0xPolygonMiden / compiler

Compiler from MidenIR to Miden Assembly
MIT License
59 stars 20 forks source link

Implement support for indirect calls via dynexec/procref #32

Open bitwalker opened 10 months ago

bitwalker commented 10 months ago

Now that 0xPolygonMiden/miden-vm#1078 is merged (which introduces dynexec), the groundwork for supporting indirect calls in Miden Assembly is there. Before we can make use of it though, we need the proposed procref instruction, which would push the hash of a specified function name on the stack. This is done prior to dynexec, which requires that hash in order to execute the indirect call. We need procref because we don't know the hash of the function until after compilation, which procref solves by relying on the Miden assembler to expand it into push.HASH as it knows the hashes of all the functions.

Once that is implemented, we can make use of it to implement indirect calls in the IR:

### Tasks
- [ ] Add a new `call.indirect` opcode, to be paired with the `PrimOp` instruction type
- [ ] Add a new `Type` variant, `Type::Function(Box<FunctionType>)` which will be used in conjunction with `Type::Ptr` to represent function pointers
- [ ] Add a new data segment to `Program` which represents every function in the compiled program as a table of hashes. Initialize this table at runtime using `procref`
- [ ] https://github.com/0xPolygonMiden/compiler/issues/133
- [ ] Lower indirect calls to MASM by treating the function pointer operand as an index into the function table, load the callee hash, and then dispatch via `dynexec`. Indexing beyond the bounds of the table should trap.
bobbinth commented 10 months ago

It might also be good to wait for https://github.com/0xPolygonMiden/miden-vm/issues/1091 - but, of course, not necessary.

bitwalker commented 10 months ago

Agreed, I think it is beneficial to wait for those changes, though we can at least lay the groundwork for indirect calls without supporting them in codegen. If it turns out that we reach a point where we have procref but not the changes proposed in that issue, we can experiment with what's there now, but I don't anticipate doing that unless indirect calls turn out to be more important than initially thought when compiling from Rust.

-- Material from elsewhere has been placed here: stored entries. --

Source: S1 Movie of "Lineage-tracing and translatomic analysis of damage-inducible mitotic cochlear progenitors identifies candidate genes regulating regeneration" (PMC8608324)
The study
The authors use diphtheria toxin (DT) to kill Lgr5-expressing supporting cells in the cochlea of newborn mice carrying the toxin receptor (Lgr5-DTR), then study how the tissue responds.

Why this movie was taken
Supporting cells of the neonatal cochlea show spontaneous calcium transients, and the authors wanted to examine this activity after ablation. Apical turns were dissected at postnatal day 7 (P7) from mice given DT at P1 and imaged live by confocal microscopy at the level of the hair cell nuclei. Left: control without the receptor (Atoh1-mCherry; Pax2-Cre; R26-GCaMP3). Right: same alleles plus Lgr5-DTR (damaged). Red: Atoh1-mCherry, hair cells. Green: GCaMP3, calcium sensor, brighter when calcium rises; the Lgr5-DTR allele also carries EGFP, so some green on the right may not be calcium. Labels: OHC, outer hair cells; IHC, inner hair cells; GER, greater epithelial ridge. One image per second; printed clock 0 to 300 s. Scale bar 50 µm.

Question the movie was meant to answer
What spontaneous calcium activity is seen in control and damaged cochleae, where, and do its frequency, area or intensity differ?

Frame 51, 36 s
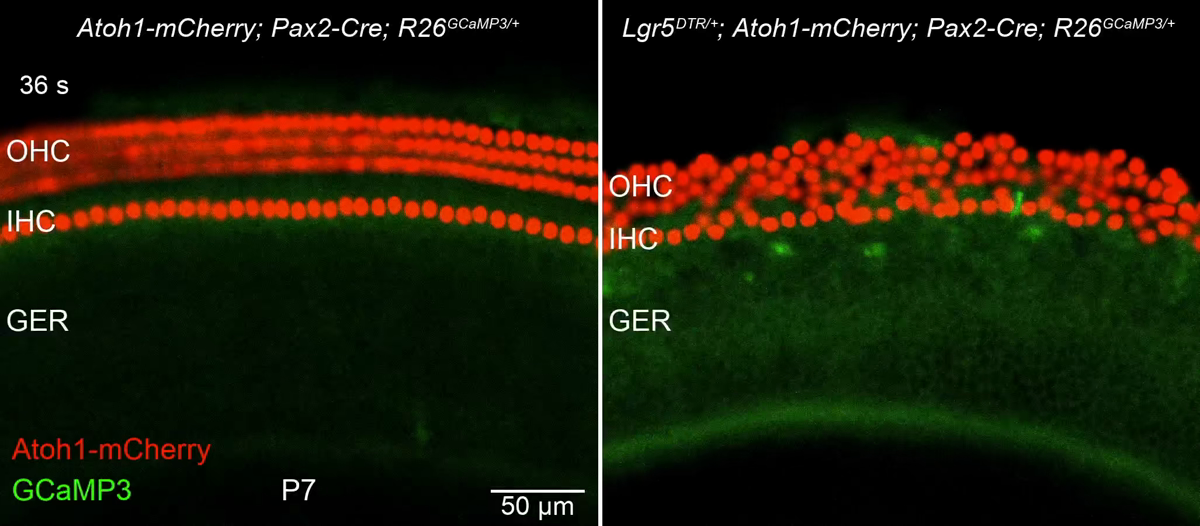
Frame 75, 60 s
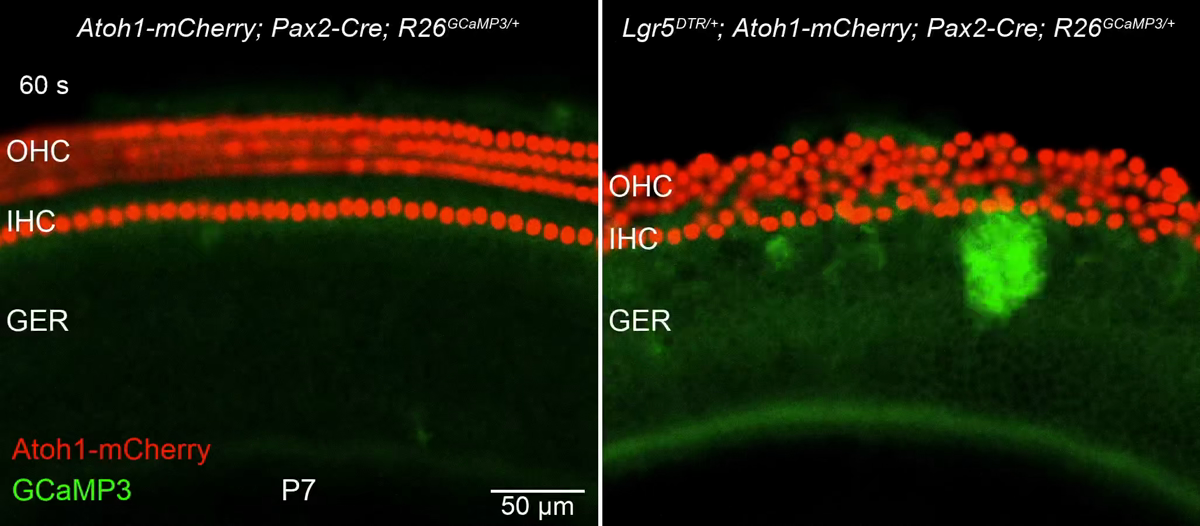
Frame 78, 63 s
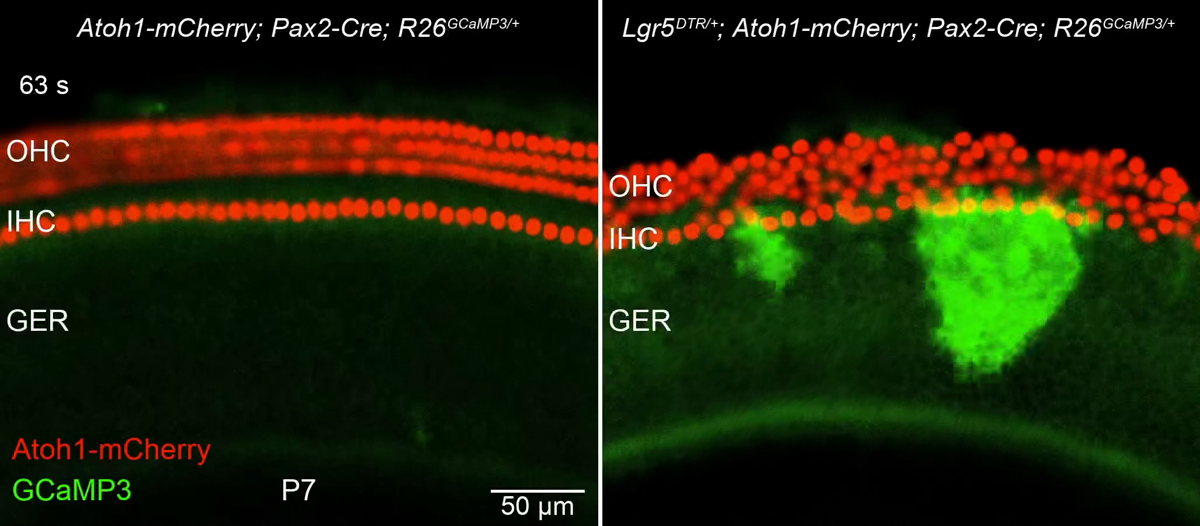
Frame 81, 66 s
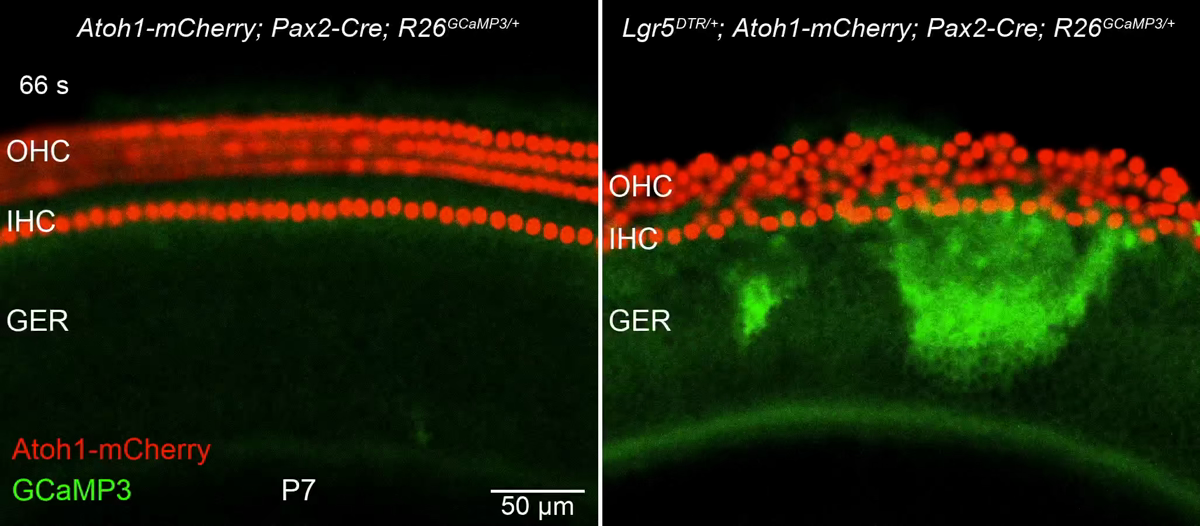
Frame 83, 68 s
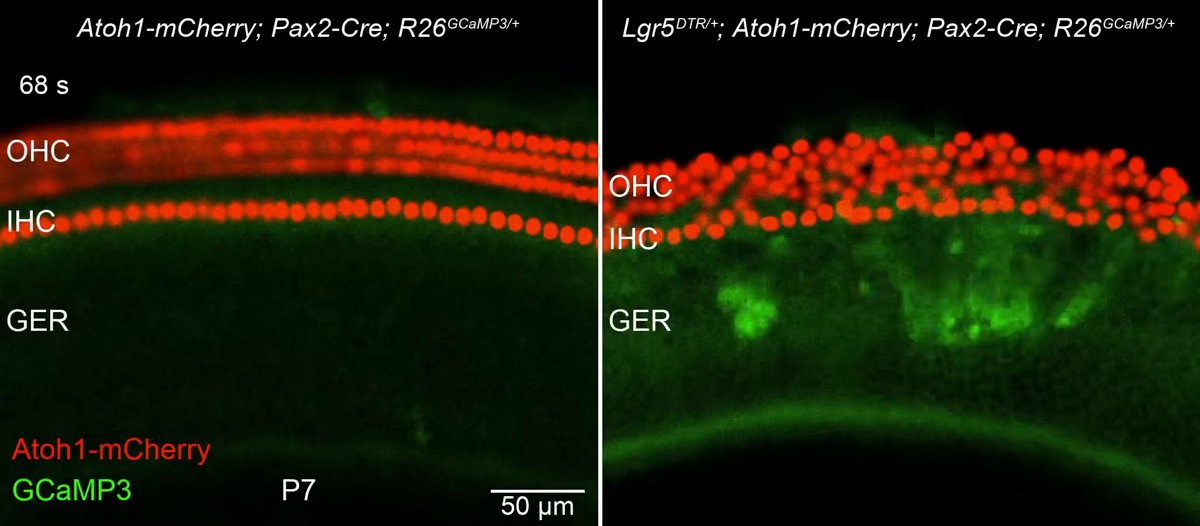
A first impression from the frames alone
A recurrent site beside the IHCs lies in the territory of several larger events. Frames: a near-single-cell spot is visible here at about 30, 36, 39, 48 and 60 s and again near 102, 183 and 192 s. Groups fire at or around the same place at 62-63, 174, 210 and 222 s. At 62-63 s the spot visibly grows into a group, and a weak spot preceded the 222 s group. The notes treated these as separate events. Inference: a fixed initiator, perhaps a cell with high ATP release or excitability, could trigger local waves, and removal of its neighbours may have unmasked it.

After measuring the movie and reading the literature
A flickering spot beside hair cells, unproven trigger
In one damaged mouse cochlea a spot beside the inner hair cells lights up again and again, but it was dark in the 5 seconds before 4 of the 6 larger calcium events that began near it, so it is not a dependable trigger.

The reader proposed that a spot medial to the inner hair cells is a fixed initiator of local calcium waves, unmasked by ablation. Nothing here can test ablation, ATP release or cell identity: there is one movie, with one control and one damaged panel.

The spot is real. It switches from about 70 to 120-160 grey levels over a quiet surround without sideways drift, so it is not static EGFP. The list of sightings overcounts: 30, 36 and 39 s are one plateau, 48 and 60 s another, 102 s a second peak in a third, and 183 and 192 s the tail of a response to the 174 s wave. Centroids show two sources 4-8 µm apart, one with three independent plateaus of 16-19 s and one with brief blips. That they are two cells is inference.

Six group events begin within 25 µm. In the 5 s before them the spot was lit for 2 of 6, and dark for 4 of 6. At random moments it would have been lit 46% of the time. At 174 s the wave starts 24 µm away and reaches the spot 1-2 s later; at 62, 210 and 221 s first light is mostly up and left of it. Five of 28 group origins lie within 20 µm where 2.8 are expected by chance (p=0.15).

Some results lean the other way. Brief blips came about 3 s before two group events, 62 and 221 s (2 of 6 blips, p=0.13), and nearby origins are slightly more numerous than expected. The spatial test would detect four true events of 28 only 35% of the time. So a dependable trigger is not supported, but an occasional one is not excluded.

Small recurrent spots occur elsewhere, and long plateaus at five other sites. I found none near the hair cells in the control panel, but a synthetic spot of +15 grey levels was missed 5 times of 5 there, and the control baseline is half as bright. A link to damage is therefore untested. Compression makes some durations approximate, though three plateaus survive an image refresh.

The paper outlines several group events here (Fig 4C') but counts only events spanning more than 3 inner hair cells, so single-cell spots are left out; S6 Fig has no calcium imaging. Single supporting-cell transients with random wave sources are known in undamaged cochlea, and border-cell transients over 10 s too.

Conclusion: a real, fairly ordinary recurrent site. What is left is a description of prolonged local plateaus in one damaged cochlea.

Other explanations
(1) Fixed initiator or ATP-releasing cell here (about 12%). For: blips about 3 s before 2 of 6 group events; origins slightly more numerous nearby than expected. Against: dark before 4 of 6; first light mostly off the spot; lit before group events no more often than at random moments, 2 of 6 against 46%. Unmasking by loss of neighbours is untested.
(2) A small excitable patch up and left (x about 737-765, y about 215-240) is the common origin (about 10%). For: first light at 62, 174, 210 and 221 s, 4 of 6 events, lies there. Against: the patch was chosen after looking; origins spread over about 15 µm; the busiest window in the strip (7 of 28) is not unusual.
(3) Stressed or dying cell, or a non-epithelial cell (about 8%). For: long plateaus in damaged tissue. Against: full return to baseline each time; no death marker; the control comparison is weak.
(4) Codec holding of brief signals as the whole effect (about 2%), or partly lengthening some plateaus (possible). For: unchanged frames. Against: some plateaus survive refreshes; 1-2 s blips are resolved.
(5) Static Lgr5-EGFP: rejected, the spot switches on and off.

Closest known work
Nearest: PMC6077211 (passages read). Single inner supporting cells show non-propagating calcium transients, 8.5 ± 3.7 s (n=12), beside small and large waves; wave sources random. Differs: undamaged tissue, Fluo-8, shorter events; repeated plateaus at one site not described in the passages read. What is left as new is only one site with 3 independent 16-19 s plateaus, plus plateaus at 5 other sites, in one damaged cochlea.
PMC8455828 (passages read): P4 inner border cells with spontaneous transients often over 10 s, some passing to 1-3 cells; undamaged.
PMC13402436 (passages read): in rat, rare, very bright hotspot waves start from individual supporting cells, mostly near IHCs at P4-5, and precede a fast stripe and other waves. Closest to the proposed trigger; this spot is local and was dark before 4 of 6 nearby events.
PMC7015667: P2RY1 mechanism. PMC11695946: IHC activity in vivo. PMC10899329: damage-evoked waves. Passages read in each.

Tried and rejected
Along-row and two-dimensional random-site tests: no significant excess, low power. Shift tests of timing, both sources together and apart, both directions: no significant lead or lag; the first version omitted two peaks. Recurrence of small events against random sites: p=0.14. Control absence as evidence for a damage effect: dropped after the sensitivity test failed at +15. Static EGFP, drift and codec as whole explanations. Automatic 3D labelling merged the 46 s spot with the giant event; split by hand for the tests. The plateau finder also gave edge hits along the lower green band, ignored.

greenhat commented 6 months ago

@bitwalker While translating the basic wallet Wasm component example PR I found a case where table is used as a parameter for module instantiation and I want to make sure we capture these semantics in the IR.

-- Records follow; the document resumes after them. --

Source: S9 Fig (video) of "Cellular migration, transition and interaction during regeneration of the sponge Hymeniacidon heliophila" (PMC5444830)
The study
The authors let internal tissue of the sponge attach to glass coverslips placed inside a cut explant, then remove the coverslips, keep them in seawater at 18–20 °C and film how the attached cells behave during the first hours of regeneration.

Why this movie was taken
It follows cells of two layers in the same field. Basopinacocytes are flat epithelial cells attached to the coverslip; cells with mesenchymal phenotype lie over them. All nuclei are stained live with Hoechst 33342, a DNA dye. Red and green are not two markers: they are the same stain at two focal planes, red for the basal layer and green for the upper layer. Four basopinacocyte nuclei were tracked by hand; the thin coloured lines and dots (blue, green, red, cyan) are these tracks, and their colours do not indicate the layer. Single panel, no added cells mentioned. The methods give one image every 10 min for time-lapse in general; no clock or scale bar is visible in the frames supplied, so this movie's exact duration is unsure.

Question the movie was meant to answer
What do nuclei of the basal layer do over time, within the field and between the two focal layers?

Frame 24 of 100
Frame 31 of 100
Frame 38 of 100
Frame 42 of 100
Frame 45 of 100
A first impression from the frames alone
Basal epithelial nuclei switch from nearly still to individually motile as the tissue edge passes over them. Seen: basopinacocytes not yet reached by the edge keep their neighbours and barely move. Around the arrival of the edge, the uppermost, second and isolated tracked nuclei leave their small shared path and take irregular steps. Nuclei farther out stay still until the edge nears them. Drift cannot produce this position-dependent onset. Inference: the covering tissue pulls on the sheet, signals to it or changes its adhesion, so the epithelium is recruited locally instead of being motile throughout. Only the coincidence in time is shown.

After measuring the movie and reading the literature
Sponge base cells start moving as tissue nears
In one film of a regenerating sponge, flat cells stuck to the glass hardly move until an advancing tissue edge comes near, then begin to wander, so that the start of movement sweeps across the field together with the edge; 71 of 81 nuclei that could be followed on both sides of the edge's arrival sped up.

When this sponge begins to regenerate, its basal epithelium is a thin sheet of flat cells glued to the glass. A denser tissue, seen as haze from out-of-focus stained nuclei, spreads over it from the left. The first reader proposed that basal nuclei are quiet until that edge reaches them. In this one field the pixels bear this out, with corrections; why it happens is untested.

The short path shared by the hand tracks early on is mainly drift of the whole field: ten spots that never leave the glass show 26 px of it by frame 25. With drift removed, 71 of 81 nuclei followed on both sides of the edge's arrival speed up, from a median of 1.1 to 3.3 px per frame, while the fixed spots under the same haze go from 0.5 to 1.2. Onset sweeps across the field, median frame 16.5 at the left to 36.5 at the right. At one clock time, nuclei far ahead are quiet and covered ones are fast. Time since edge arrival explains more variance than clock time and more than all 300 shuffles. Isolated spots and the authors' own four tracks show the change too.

The gist of it is that the table is defined (but not initialized) and used in module A in call_indirect ops and this table is exported from module A. Then, module B which has a table import is supplied with module A's exported table as an argument on instantiation and initializes it with references to its own (module B) imported functions (component imports). So, call_indirect op in module A is calling functions from module B's imports.

A table argument (other module's export) to a module instantiation for the module's import is concatenated on module allocation to the module's defined(local) tables. All tables in Wasm are stored in a global store (see module instantiation) which acts as a global state (see store).

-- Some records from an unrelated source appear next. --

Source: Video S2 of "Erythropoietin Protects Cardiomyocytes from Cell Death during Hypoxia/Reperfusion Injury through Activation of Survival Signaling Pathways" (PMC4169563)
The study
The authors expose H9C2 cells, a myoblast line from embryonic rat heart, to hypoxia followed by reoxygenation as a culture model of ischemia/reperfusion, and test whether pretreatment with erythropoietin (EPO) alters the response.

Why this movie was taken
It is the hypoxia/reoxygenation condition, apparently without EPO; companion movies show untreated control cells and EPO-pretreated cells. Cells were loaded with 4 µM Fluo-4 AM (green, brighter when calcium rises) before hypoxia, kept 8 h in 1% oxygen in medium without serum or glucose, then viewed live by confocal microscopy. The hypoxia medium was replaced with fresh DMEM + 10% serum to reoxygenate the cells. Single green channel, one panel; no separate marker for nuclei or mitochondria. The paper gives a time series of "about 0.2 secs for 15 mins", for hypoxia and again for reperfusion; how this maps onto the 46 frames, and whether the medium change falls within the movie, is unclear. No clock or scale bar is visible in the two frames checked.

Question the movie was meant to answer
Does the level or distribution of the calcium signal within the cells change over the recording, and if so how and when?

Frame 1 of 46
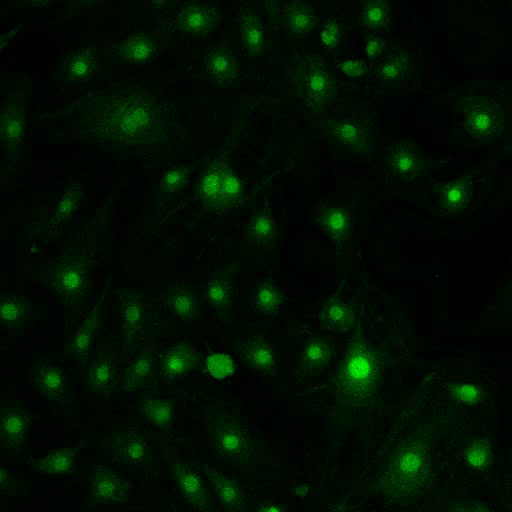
These H9C2 myoblasts normally hold cytosolic calcium near 100 nM, far below the medium, by pumping it out across the plasma membrane and into the sarco/endoplasmic reticulum, while mitochondria buffer surges. The pumps run on ATP, and sodium-calcium exchange depends on the sodium gradient that ATP maintains. Eight hours without oxygen, glucose or serum should have drained that supply and acidified the cells. In cardiac cells generally, restoring oxygen and pH can then drive calcium in through the exchanger, overload mitochondria and open their permeability pore. The movie asks whether calcium rises or shifts compartment here.

At this point most cells are still attached and spread, with thin processes, and they keep Fluo-4 inside, so their membranes are largely intact. Fluo-4 is strongest over a compact, round central region, almost certainly the nucleus, and fades through the cytoplasm; one soma holds two such regions, probably a binucleate cell or two touching cells. Nuclear brightness need not mean higher nuclear calcium, because the dye fluoresces differently there and the cell is thickest there. Cells differ in intensity, through calcium or dye loading. One cell has rounded up, with signal filling its body evenly, and is probably injured or detaching. Whether reoxygenation has begun cannot be told.

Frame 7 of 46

I believe we can capture these semantics in the IR by storing tables in IR Component and using their references in whatever modules they are used in after resolving all import/export relations. However, since we support the core Wasm module compilation without the Wasm component model, we need to decide how we store tables in this case. Now, Wasm core module is translated into an IR Module. I think for the sake of unification, we could wrap such IR Module with an empty Component and store tables in it.